Exercise
Using the records below, transcribe word for word the stretch from the line that contains "Why this movie was taken" through the line that contains "Frame 1, 0.0 h", both end lines included, and nothing else.

Entries supplied
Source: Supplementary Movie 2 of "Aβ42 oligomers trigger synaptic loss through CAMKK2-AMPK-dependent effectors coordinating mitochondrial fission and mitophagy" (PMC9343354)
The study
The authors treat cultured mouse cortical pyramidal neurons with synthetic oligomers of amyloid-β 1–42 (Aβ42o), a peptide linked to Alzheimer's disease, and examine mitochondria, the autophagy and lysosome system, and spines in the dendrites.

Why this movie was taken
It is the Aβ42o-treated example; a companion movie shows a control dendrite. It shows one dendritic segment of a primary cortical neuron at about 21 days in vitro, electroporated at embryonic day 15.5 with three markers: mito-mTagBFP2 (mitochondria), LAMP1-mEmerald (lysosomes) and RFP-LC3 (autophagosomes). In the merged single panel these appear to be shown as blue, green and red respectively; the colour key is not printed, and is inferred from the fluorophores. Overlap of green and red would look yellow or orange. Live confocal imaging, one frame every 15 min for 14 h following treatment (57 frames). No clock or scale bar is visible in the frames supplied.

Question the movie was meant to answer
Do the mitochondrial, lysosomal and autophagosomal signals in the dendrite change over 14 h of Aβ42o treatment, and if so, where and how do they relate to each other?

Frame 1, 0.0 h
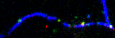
The dendrite of this cortical neuron holds an energy-supplying mitochondrial network and a system for clearing worn parts. In dendrites of mature pyramidal neurons, mitochondria are typically long tubes, kept so by fusion outweighing Drp1-driven fission; they supply ATP and buffer calcium for nearby synapses. Autophagosomes, which recruit LC3 to their membranes, enclose cargo such as damaged mitochondria, then fuse with LAMP1-bearing lysosomes that digest it. The experiment asks whether Aβ42 oligomers disturb this balance, and whether any mitochondrial loss coincides with gathering of the clearance organelles.

At the start, the network looks largely intact: mitochondria lie end to end as long, smooth tubes along most of the shaft and up the side branch, with only short gaps. The tubes may each be several mitochondria too close to resolve. LAMP1 compartments are few and discrete, and some also carry LC3: one in a gap between mitochondria, one against a mitochondrion farther along, and one at the branch point where all three markers coincide. These are probably autolysosomes or touching organelles, reflecting basal turnover; overlap at this resolution does not prove mitophagy. Faint spots off the shaft cannot be assigned to this neuron, because its outline is unlabelled.

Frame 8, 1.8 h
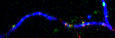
Over these first two hours the dendrite keeps its mitochondrial network, apart from one weak spot. The gap before the branch point closes by 0.8 h and the one past the crest by 1.2 h, so neighbouring mitochondria have slid together or fused; without a matrix-mixing test the two look alike. An LC3- and LAMP1-bearing focus sits on the first junction from 0.5 to 1.5 h, while it rejoins, so clearance organelles can stand where mitochondria meet. The short mid-shaft mitochondrion goes the other way: it loses about 40% of its signal within 15 min and stays dim. In that same frame the mixed spot fades from the gap beside it and one brightens at its other end; by 1.8 h both markers lie along the remnant. That could be early local fragmentation and engulfment, but matrix loss, sliding or a small focus shift would also fit.

The clearance organelles are mobile. The triple-positive spot at the branch point is gone by 1.2 h, a LAMP1-rich compartment persists in the side branch from about 1 h, and one carrying LC3 as well settles near the far end of the long tube. The cluster on the neighbouring mitochondrion fluctuates, consistent with transient contacts or focus rather than steady build-up.

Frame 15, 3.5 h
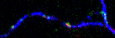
The mitochondrial network begins to break at two new places. At 2.5 h the long tube parts just before the crest and the gap stays open; only a faint LC3 spot and no LAMP1 compartment lies there, so this break has no visible lysosome. At the branch point, LAMP1- and LC3-bearing compartments arrive by 2.2–2.5 h and form one bright triple-positive spot at 3.0 h, as the shaft mitochondrion separates from the junction. By 3.2 h the spot has dispersed while LAMP1 brightens inside the side branch, so part of it has probably moved there; the separation remains. Local Drp1-driven fission could explain both breaks, and lysosome contacts mark many fission sites in other cells (PMC8429648); retraction of abutting mitochondria would also fit.

Past the crest, LAMP1 with some LC3 arrives at 2.2 h on the junction that had closed earlier, and by 3.5 h the mitochondrial signal there has fallen by about half. In mid-shaft the remnant instead regains its connection toward the branch point by 3.2–3.5 h, while LC3 and LAMP1 brighten on it. That is consistent with an autolysosome, though digestion is not shown. Most mitochondria remain long, so any disturbance is still focal.

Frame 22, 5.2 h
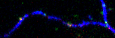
The mitochondrial network keeps remodelling in both directions. At the branch point, the shaft mitochondrion stays separated until 4.0 h, then reaches the junction by 4.5–4.8 h and remains there, so that break is reversible: sliding, extension or refusion would fit better than clearance. A LAMP1-rich compartment settles at the base of the side branch at 4.0 h and stays through the rejoining, so a lysosome parked here need not mean the mitochondrion is being lost.

Past the crest, the junction that had thinned under LAMP1 opens into a gap by 4.0 h, with LC3 overlapping as it parts. That order suits lysosome-associated fission, but the same two mitochondria were already separate here at 0 h, so they could simply have parted again.

In mid-shaft a new gap cuts the tube slightly nearer the branch point by 4.0 h, with no LAMP1 focus there. The short piece between now belongs to the remnant, so it has changed partners by fusion and fission or by sliding. The break before the crest persists. The LC3–LAMP1 compartment near the far end of that tube appears farther along at 4.2 h and settles short of the break from 4.8 h, already carrying both markers, which suggests transport of an existing autolysosome.

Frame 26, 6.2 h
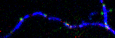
The mitochondrial network becomes more divided in the side branch, where a break again forms at a clearance organelle. A LAMP1 compartment rides on the mitochondrion at 5.2–5.5 h; by 5.8 h the tube narrows sharply there, weak LC3 joins LAMP1 at 6.0 h, and by 6.2 h a gap opens with both markers at the mitochondrion's tip. This resembles the earlier sequence past the crest and would fit lysosome-associated fission, although a lysosome could also simply collect at a junction between abutting mitochondria.

Toward mid-shaft, the gap between the past-crest mitochondrion and the remnant, present since the start, is crossed by only a faint thread of mitochondrial signal at 5.2 h, gone by 5.5 h. LAMP1 and LC3 occupy the gap at 5.8 h and then leave it, so here they visit an existing break rather than make one. The remnant keeps its signal under its LC3–LAMP1 puncta, which argues against rapid digestion.

The LAMP1 compartment parked at the branch point overlaps strongly with LC3 at 6.0 h, possibly through autophagosome fusion, yet the mitochondria there stay joined.

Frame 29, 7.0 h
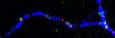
Clearance organelles shift between mitochondria while the network stays divided. Past the crest, the LAMP1 compartment that had capped the crest mitochondrion spreads across the gap by 7.0 h to touch the mitochondrion beyond. Mitochondrial signal in the gap stays low, so the lysosome spans the two without their having rejoined. Before the crest, the LC3–LAMP1 compartment remains parked on the tube.

In mid-shaft the remnant keeps its signal beneath its mixed puncta but parts again from the tube toward the branch point by 6.8–7.0 h. No LAMP1 compartment lies at that gap, so sliding or fission without a visible lysosome would fit better than digestion.

The side-branch gap outlasts the departure of LAMP1, which is gone by 6.5 h, leaving at most weak LC3. At the branch point, LAMP1 resolves into two foci, with LC3 clearest on the shaft one, while the mitochondria stay joined.

Sharp LC3-only spots appear on the past-crest mitochondrion at 6.5 h, before the crest at 6.8 h and in the mid-shaft gap at 7.0 h. Each is a pinpoint lasting one frame, and similar ones flash off the dendrite, so they cannot be counted as autophagosomes.

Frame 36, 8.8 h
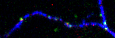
Clearance organelles now line the isolated mitochondrion past the crest, and it divides near one end. LAMP1 marks both its ends by 7.3–7.5 h. By 8.2 h a LAMP1 compartment sits within its length, next to a new narrowing that leaves a small piece toward mid-shaft, which would fit lysosome-associated fission. At 8.8 h the main body looks beaded under LAMP1 and weak LC3 but keeps about 90% of its mitochondrial signal, so turnover is not evident. The mid-shaft remnant survives and is slightly brighter at 8.0–8.2 h, its LC3-rich part lying apart from its LAMP1-rich part by 8.5 h, probably neighbouring organelles rather than one autolysosome.

Elsewhere contact does not mean loss: both branch-point LAMP1 foci persist, with fluctuating LC3, on joined mitochondria. The side-branch gap narrows by 8.8 h without fully closing.

A short mitochondrial process stands up from the tube between mid-shaft and the branch point, and a separate fragment beside the side branch comes and goes. Either could lie in a neurite crossing this dendrite, though a mitochondrial side branch is possible for the first.

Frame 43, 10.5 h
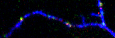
The mid-shaft remnant persists beneath its LC3–LAMP1 pair: its mitochondrial signal at 10.5 h is about what it was from 0.2 h. What changes is its link toward the branch point, bridged faintly at 9.0–9.5 h and thinner again by 10.5 h. A clearance organelle has therefore stood on this mitochondrion for hours without measurable loss of its matrix marker, which argues against steady digestion. The mitochondrion past the crest also keeps its signal. A LAMP1 compartment moves along it toward the crest, and its pieces look more continuous by 10.5 h.

At the branch point, the shaft LAMP1 focus disappears by 9.0 h and the side-branch one weakens, with the mitochondria still joined. A mixed LAMP1–LC3 compartment settles farther up the side branch from 9.2 h, beside the old gap; the gap closes by 10.0 h with the compartment still there, so here a lysosome accompanies rejoining.

A mitochondrion approaches the side branch at 9.2 h, touches it at 9.5 h, and one lies on the opposite side from 10.0 h. This is probably transport along a crossing neurite, perhaps an axon, rather than fusion or new branching.

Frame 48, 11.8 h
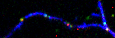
The dendrite is still reshuffling which mitochondria are joined. The break before the crest, open since 2.5 h, closes by 11.2 h with no LAMP1 at the site. By 11.8 h a different gap has opened on the other side of that short segment, beside the LC3–LAMP1 compartment parked there since 4.8 h. The segment has thus changed neighbours: fusion on one side and fission on the other would do this, as would sliding. The past-crest mitochondrion becomes smoother and nearly continuous by 11.2–11.5 h. LAMP1 brightens at its end and at the facing crest end, where a narrow gap remains. In mid-shaft, LC3-rich and LAMP1-rich foci persist side by side on mitochondrial signal.

At the branch point, LAMP1 stays strong in the side-branch base, while a triple-positive focus on the shaft appears to move past the junction between 11.0 and 11.2 h. Where it stops, the shaft mitochondrion pinches but is not yet clearly broken.

LAMP1 briefly occupies the contact between the side branch and the neighbouring mitochondrion, leaves by 11.0 h, and a gap follows at 11.5 h; separation of crossing neurites' mitochondria would fit better than clearance.

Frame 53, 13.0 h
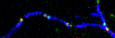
The lysosome-marked junction past the crest changes partners. By 12.0 h mitochondrial signal and LAMP1 bridge the narrow gap between the crest and past-crest mitochondria. By 12.8 h the crest tube has parted just behind its LAMP1-bearing tip, leaving that small piece against the past-crest mitochondrion. Lysosome-associated fission would fit, since LAMP1 had been on that tip since 11.2 h, but sliding of abutting mitochondria remains possible.

Mid-shaft does the same. By 13.0 h the small end piece of the past-crest mitochondrion has joined the remnant, which now reaches out as a brighter tube from its LC3–LAMP1 pair, with a narrow gap behind the piece. The gap toward the branch point remains, as does the one beside the LC3–LAMP1 compartment before the crest.

Just past the junction, the shaft mitochondrion, pinched since 11.2 h, parts by 12.8 h beneath a focus that is now mainly LC3 and LAMP1. Local fission or retraction at a clearance organelle would explain this; loss of that stretch is also possible. In the side branch, the mitochondrion's far end has receded by 13.0 h, with LC3 and LAMP1 beyond it. LAMP1 revisits its contact with the neighbouring mitochondrion at 12.0–12.2 h, yet that contact re-forms by 12.8 h.

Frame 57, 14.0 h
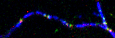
The lysosome-associated remodelling recurs at the crest. LAMP1 appears within the crest tube at 13.8 h, when the mitochondrial signal there has already dropped to roughly a quarter; at 14.0 h LAMP1 has gone and a narrow gap remains. At this sampling, which came first cannot be told. The LAMP1-bearing tip, parted from this tube until 13.5 h, has rejoined it by 13.8 h and is again separated from the past-crest mitochondrion, so it has switched back. The gap beside the LC3–LAMP1 compartment before the crest, open since 11.8 h, is partly bridged from 13.2 h with both markers still there. The break past the junction stays open as LC3–LAMP1 foci gather around it.

In the side branch, LAMP1 appears partway along the mitochondrion by 13.8 h and lies closer to the base at 14.0 h, probably transported. The mitochondrion's far end partly re-extends, so its recession was not simply loss.

After 14 h the dendrite carries a more divided network, with about six gaps along the shaft in the last hours against two to four in the first two, yet total mitochondrial signal has fallen by less than 10%. This is fragmentation and partner exchange rather than clearance; complete mitophagy remains unshown, and attributing this to Aβ42o needs the control.

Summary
This dendrite's mitochondria become more divided but are not visibly lost, while LC3- and LAMP1-bearing compartments move and park among them. At 0 h the tubes are long, with a few short gaps, and within 15 min the mid-shaft mitochondrion dims and stays dim. From 2.5 to 6.2 h breaks open before the crest, past it, at the branch point, in mid-shaft and in the side branch. Many heal: the branch point by 4.8 h, the side branch by 10.0 h, and the break before the crest by 11.2 h. New ones replace them: beside a parked LC3–LAMP1 compartment by 11.8 h, and at the crest and past the junction by 12.8 h. Short segments therefore change neighbours, at mid-shaft (3.2–4.0 and 13.0 h), before the crest (11.2–11.8 h) and at the crest (12.8–13.8 h). The mid-shaft remnant keeps its signal under its LC3–LAMP1 pair and is brighter from 13.0 h.

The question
Partly. The mitochondrial network fragments: two to four gaps along the shaft in the first two hours, about six in the last two, while total mitochondrial signal falls by less than 10%. The number of LAMP1 and LC3 foci does not clearly rise; it dips at 4–8 h and returns to about its starting level, and early mobile clusters give way to foci parked before the crest, past it, in mid-shaft and at the branch point. LAMP1 precedes or accompanies breaks past the crest (2.2–4.0 h), in the side branch (5.2–6.2 h) and past the junction (11.2–12.8 h), but the long-lasting break before the crest and the mid-shaft cut have none, and LAMP1 also sits where mitochondria rejoin. The movie supports focal fragmentation and partner exchange, not completed mitophagy. In the companion inverse-peptide dendrite the same count gives about one gap or fewer, and one LC3–LAMP1 focus stays parked for 14 h on a mostly continuous tube. That contrast fits an Aβ42o effect on mitochondria, but one segment each, displayed at different settings, cannot establish it.

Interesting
1. LAMP1 often lies near breaks, but about half of the sustained openings along the shaft had LAMP1 close by in the preceding hour, no more than expected when about half the shaft lies that close. Confidence in a specific association is low. Lysosome contacts in dendrites of human neurons last little over a minute on average (PMC7985376) and in other cells lysosomes join fission sites late, after Drp1 (PMC8429648), so 15-min frames could miss them. Test: image every few seconds with labelled Drp1 and Rab7, perturb each, and compare with randomised lysosome positions.

2. Small mitochondrial segments swap neighbours. Repeated fission and fusion, or sliding of abutting mitochondria, could do this. Confidence is moderate for the exchange, low for true fusion. Test: photoactivate matrix protein in one piece and watch for mixing, with and without Mfn1/2 or Opa1.

3. LC3–LAMP1 foci stay near the same places for hours, in mid-shaft almost throughout and before the crest from 4.8 h, without measurable loss of mitochondrial signal in mid-shaft. The companion dendrite has one too, so parking alone need not reflect Aβ42o. These could be slow autolysosomes or sites visited by successive organelles. Confidence is high for recurrence, low for stalling. Test: track faster with photoconvertible LAMP1, and measure pH, cathepsin activity and mito-Keima in treated and untreated dendrites.

Result below
Why this movie was taken
It is the Aβ42o-treated example; a companion movie shows a control dendrite. It shows one dendritic segment of a primary cortical neuron at about 21 days in vitro, electroporated at embryonic day 15.5 with three markers: mito-mTagBFP2 (mitochondria), LAMP1-mEmerald (lysosomes) and RFP-LC3 (autophagosomes). In the merged single panel these appear to be shown as blue, green and red respectively; the colour key is not printed, and is inferred from the fluorophores. Overlap of green and red would look yellow or orange. Live confocal imaging, one frame every 15 min for 14 h following treatment (57 frames). No clock or scale bar is visible in the frames supplied.

Question the movie was meant to answer
Do the mitochondrial, lysosomal and autophagosomal signals in the dendrite change over 14 h of Aβ42o treatment, and if so, where and how do they relate to each other?

Frame 1, 0.0 h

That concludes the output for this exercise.